第29章 悬镜台前刀问心,议祟制祟詰眾老 我在京城衙门当黑猫那些年
武定坊。
一座毫不起眼的石桥下
浑浊的河水散发著腥臭,上面漂著烂菜叶和死老鼠。
宋云天倚在桥洞的阴影里,面前是一堵看似寻常的石壁,长满了青苔。
咯吱——
石壁从中间裂开了缝隙,露出后面深不见底的漆黑甬道。
宋云天没说什么,跟著黑影人,走了进去。
甬道之內,伸手不见五指,脚下的石阶一路向下。
不知走了多久,眼前才豁然开朗。
尽头是一座宏伟的地下殿堂,穹顶之上,镶嵌著无数拳头大小的夜明珠,將殿內照得亮如白昼。
正中央,是一方由整块黑曜石打磨而成的圆形高台,台面光滑如镜,倒映著穹顶的微光。
高台四周,环坐著五道身影,皆是鬚髮皆白的老者,气息渊渟岳峙。
宋云天解下斗笠,隨手扔在地上,露出一张带著几分桀驁的脸。
其中一名脸型瘦削,鹰鉤鼻的老者率先开了口,声色俱厉:
“宋云天,你可知罪?”
“何罪?”
鹰鉤鼻老者猛地一拍扶手:
“烛仙为祸京城,司里命你出手剷除,有『解骨刀』,你为何失手!”
宋云天脸上露出一抹讥讽的笑意,语气却很平淡:
“理由很简单,我不想再付『代价』了。”
他解下腰间的长刀,哐当一声,扔在了檯面上。
“在座的各位,若有谁想为民除害,还京城一个朗朗乾坤。”
“这『解骨刀』,拿去用便是了。”
“使用这刀的代价,相信各位也清楚。”
“我在南边,封了两只祟,救了八十万百姓。代价是我爹娘没了。”
“如今,我只剩下了刚出世的孩儿,和苦等了我数月的髮妻……我是个俗人,只想过日子。”
“对了,还要提醒各位。”
“若想动用此刀,最好要入了『十殿阎罗』,否则,代价加倍。不知在座的几位,有谁做好了准备?”
殿內,陷入了沉寂。
五名老者皆是脸色铁青。
他们位高权重,子孙满堂,谁愿为了个虚无縹緲的“天下太平”,搭上自家人的性命?
过了许久,还是那鹰鉤鼻老者开了口,语气却是软了几分,试图用大义来压人:
“我等知你心中有怨。
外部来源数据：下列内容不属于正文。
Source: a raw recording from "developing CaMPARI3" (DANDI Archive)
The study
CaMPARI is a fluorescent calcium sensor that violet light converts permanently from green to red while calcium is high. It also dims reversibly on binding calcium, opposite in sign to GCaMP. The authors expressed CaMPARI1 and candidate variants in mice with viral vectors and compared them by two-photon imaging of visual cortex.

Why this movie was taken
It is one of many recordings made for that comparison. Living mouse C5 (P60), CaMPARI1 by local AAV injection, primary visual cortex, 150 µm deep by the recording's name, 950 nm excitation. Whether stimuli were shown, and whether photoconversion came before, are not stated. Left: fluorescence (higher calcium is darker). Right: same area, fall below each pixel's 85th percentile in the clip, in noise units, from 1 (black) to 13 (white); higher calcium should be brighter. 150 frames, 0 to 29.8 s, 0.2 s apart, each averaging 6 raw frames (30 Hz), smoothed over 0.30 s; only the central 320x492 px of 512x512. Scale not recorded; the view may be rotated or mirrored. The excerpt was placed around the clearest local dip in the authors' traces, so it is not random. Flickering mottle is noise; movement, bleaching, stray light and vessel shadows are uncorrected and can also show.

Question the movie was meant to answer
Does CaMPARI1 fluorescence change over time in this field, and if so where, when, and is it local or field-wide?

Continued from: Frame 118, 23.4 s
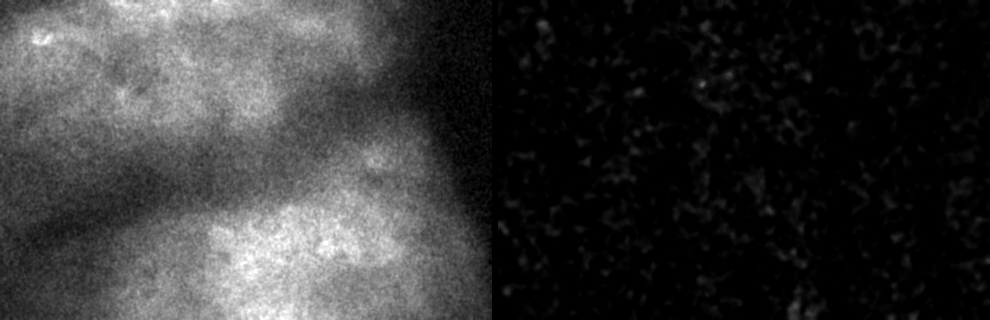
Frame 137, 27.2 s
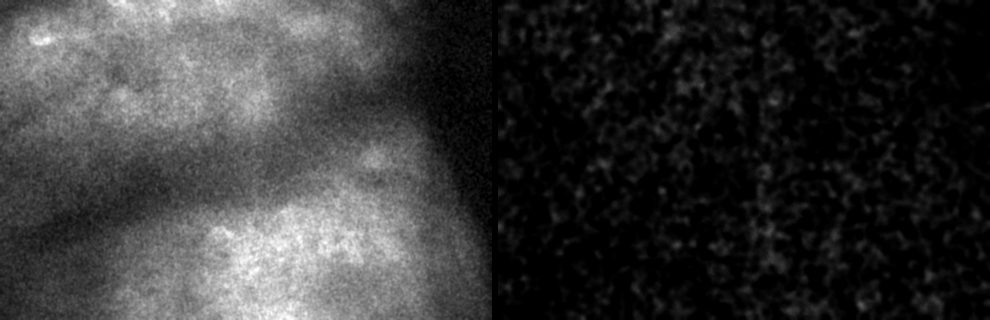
The neuropil settles to near its low-calcium baseline, then dims weakly across the whole field, which does not look like one cell or local circuit firing. Few dips remain at 24.6 to 25.2 s. Faint ones return by 26.0 s and become widespread by 26.6 s, persisting at 27.2 s on both sides of the vessel band and within its shadow, for a total fall of about 3.5%. Synchronous calcium entry into dendrites and axons could contribute. However, shadow and tissue fall together, while fine structure in the brightest neuropil keeps its contrast, so altered blood absorption or illumination fits at least as well, and a large change of focus does not. The far bright spot falls about as much again beyond the field.

Some dips also line up in a straight column crossing tissue and shadow alike. The column creeps slowly sideways from about 25.6 to 27.2 s while staying straight, which suggests a scanning effect and not a neural process.

A small focus low in the brightest neuropil lasts through about 25.2 s while its surroundings stay quiet, then merges into the general dimming. One neurite could be active there, but no cell outline supports it. An arc-shaped dip below the bright spot near the band at 26.6 s is largely lost by 27.2 s, too brief to call a calcium transient.

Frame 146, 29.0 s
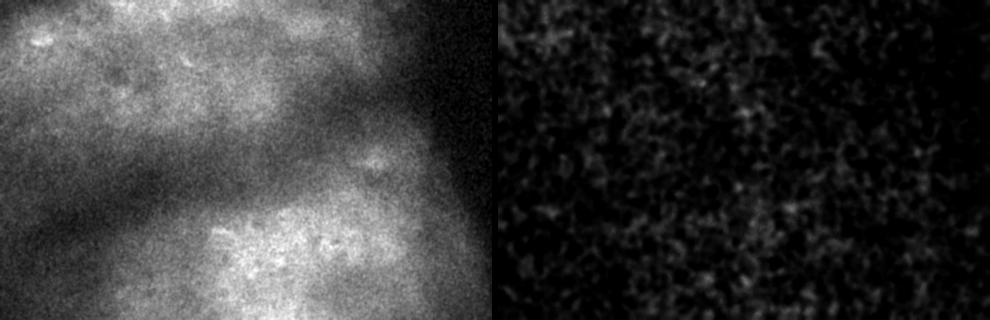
The neuropil stays weakly dimmed, easing slightly by 28.4 s before dimming again by 29.0 s to about 5% below baseline. Calcium entering many dendrites and axons could do this, but so could tissue movement or a change in blood absorption, and the tissue has drifted sideways by a fraction of a pixel since the quiet period. From about 28.4 s a short, bright process becomes distinct across the vessel band. The same process was visible around 11 s. High calcium would darken unconverted CaMPARI1, so a neurite returning to the focal plane is the likelier explanation. Weak dips also gather around the far bright spot as it begins to dim again, as they did before 6.8 and 15.8 s.

Two small foci appear at the brightest neuropil's edge near the band. One lasts from about 27.6 to 28.0 s. The other builds from 28.4 s and persists, on the same bright structure that dimmed at about 4 to 6 s and again near 19 s. Its three returns to one place suggest a neurite that is active repeatedly, or an edge that is unusually sensitive to movement.

The straight column of dips keeps creeping sideways through 28.4 s before blurring into the wider dimming, supporting a scanning effect rather than a neural process.

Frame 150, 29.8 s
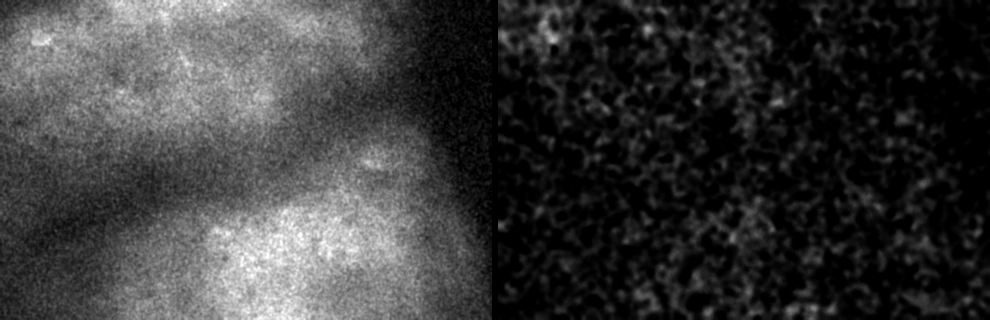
A dip builds at the far bright spot as the movie ends, which could be calcium entering a cell there again or a small movement of the tissue. The dip becomes distinct at 29.4 s and is the strongest local signal by 29.8 s, when the spot has lost about 13% and the field about 5%. It lies mainly on one flank of the spot, which shortens there, and the spot near the band also changes shape. A soma or dendrite at this site could be admitting calcium, but its recovery falls outside the clip.

Below the spot near the band, a thin curved dip sharpens from about 29.4 s and persists. Its shape would fit a neurite with raised calcium, or one leaving the focal plane. The focus at the brightest neuropil's edge fades by 29.6 s, and the short process across the band becomes less distinct.

CaMPARI1 fluorescence therefore does change here, both locally and field-wide, but no dip is securely neuronal. The strongest local one, at the far spot around 19 s, is the best candidate, because the spot lost much more than its surroundings while fine structure elsewhere kept its contrast. A sideways shift of about a pixel accompanied it, so movement is not excluded.

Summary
In this living visual cortex, CaMPARI1 labels a dense mesh of dendrites and axons, in which few cell outlines can be made out. Firing admits calcium, which binds the sensor and dims its unconverted form; pumps and exchangers then clear the calcium and fluorescence recovers.

The tissue dimmed by about 6% across the field from about 0.8 to 2 s and stayed low to about 9 s, with small foci lasting one to two seconds. It then brightened everywhere to a peak at 11.2 s, some 12% above its low point, and dropped again by 13.0 s. The structure at the far bright spot gave the strongest local dip: already weak at 13.2 s, it deepened from about 15 s, reached 28% below baseline at 19.2 s and was nearly gone by 22 s. The field had its own deepest dip, about 8%, at 19.4 s. Weak field-wide dimming returned from 26 s, and another dip lay at the spot at 29.8 s. The tissue slid sideways by about a pixel near 1 s and again from 17 to 20 s, but fine structure in the brightest neuropil kept its contrast.

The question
The movie answers partly. CaMPARI1 fluorescence does change, in two ways. First, brightness rises and falls across the field, including the vessel shadow by nearly the same fraction: low from 2 to 9 s, highest at 11.2 s, lowest at 19.4 s, falling again from 26 s. Second, a stronger local dip forms at the far bright spot, deepest at 19.2 s, when the spot has lost about 20% more than the field, with weaker dips there at about 7 and 29.8 s. Where and when are therefore fairly clear; the cause is not. The far spot is the best candidate for a neuron, but no dip is securely neuronal, because movement in depth and blood absorption are uncorrected. Faint straight bands that creep sideways across tissue and shadow add to several weaker patches, and are a scanning effect.

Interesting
1. The far bright spot is dimmest at about 7.0 and 19.2 s, 12 s apart, and is dimming again at 29.8 s. In other CaMPARI1 recordings of this dataset, including one from this mouse, many cells dim by 20 to 50% on a 12 s rhythm, which suggests a timed stimulus. The spot's dips fall near where that rhythm would place them. It could therefore be a soma or thick dendrite answering a stimulus. Confidence is moderate, with only two complete dips and a one-pixel tissue shift during the larger; axial shifts of a few microns can change the brightness of small structures (PMC7318612). The stimulus record, with a calcium-insensitive second label, would settle it.

2. The field-wide changes cross tissue and vessel shadow together. They do not follow the 12 s rhythm clearly, and their 12% rise is far larger than the roughly 1% population change seen with calcium-insensitive GFP at locomotion onset in visual cortex (PMC12119086). Illumination, depth or blood absorption could cause them. I am fairly confident that much of this is not calcium, but not of its source. A calcium-insensitive label with laser power, breathing and locomotion recorded would test it.

3. A small bright structure at the margin of the brightest neuropil dims three times in one place (about 4 to 6, 19 and 29 s), each for one to two seconds. One neurite could be active repeatedly, or the edge could be sensitive to movement. Confidence is low. Sparse labelling at higher magnification, repeated with known stimuli, would show whether such events recur in identified neurites.

但你身为天阶夜卫,当以天下苍生为己任,岂能因一己之私,置满城百姓的安危於不顾?”
宋云天像是听到了天大的笑话:
“天下苍生?说得好听。京城如今这两只祟,杀的,可有一个好人?”
“我倒觉得,在座的各位,心里怕得很吶。身正不怕影子斜。若是没做过亏心事,又何须害怕?”
“莫非,各位都是心里有鬼,才急著將这两只祟除之后快?”
“你们安坐京城,锦衣玉食,怕是早已忘了城外的世界是何等光景。南方百姓之苦,你们不曾见过,自然也无法体会。”
“如今『祟』现京城,倒也未必是件坏事,至少,能让各位切身体会一番,何为……人间炼狱。”
一番话,已是形同撕破脸皮,无礼至极。
殿內的气氛凝重到了极点。
但,无人再出言反驳。
宋云天是靖夜司百年来不世出的天才,年纪轻轻,便已臻至“十殿阎罗”之境,更是开了三门。
这么一尊杀神,还要指望他继续为靖夜司出力,谁也不想逼他站到了对立面去。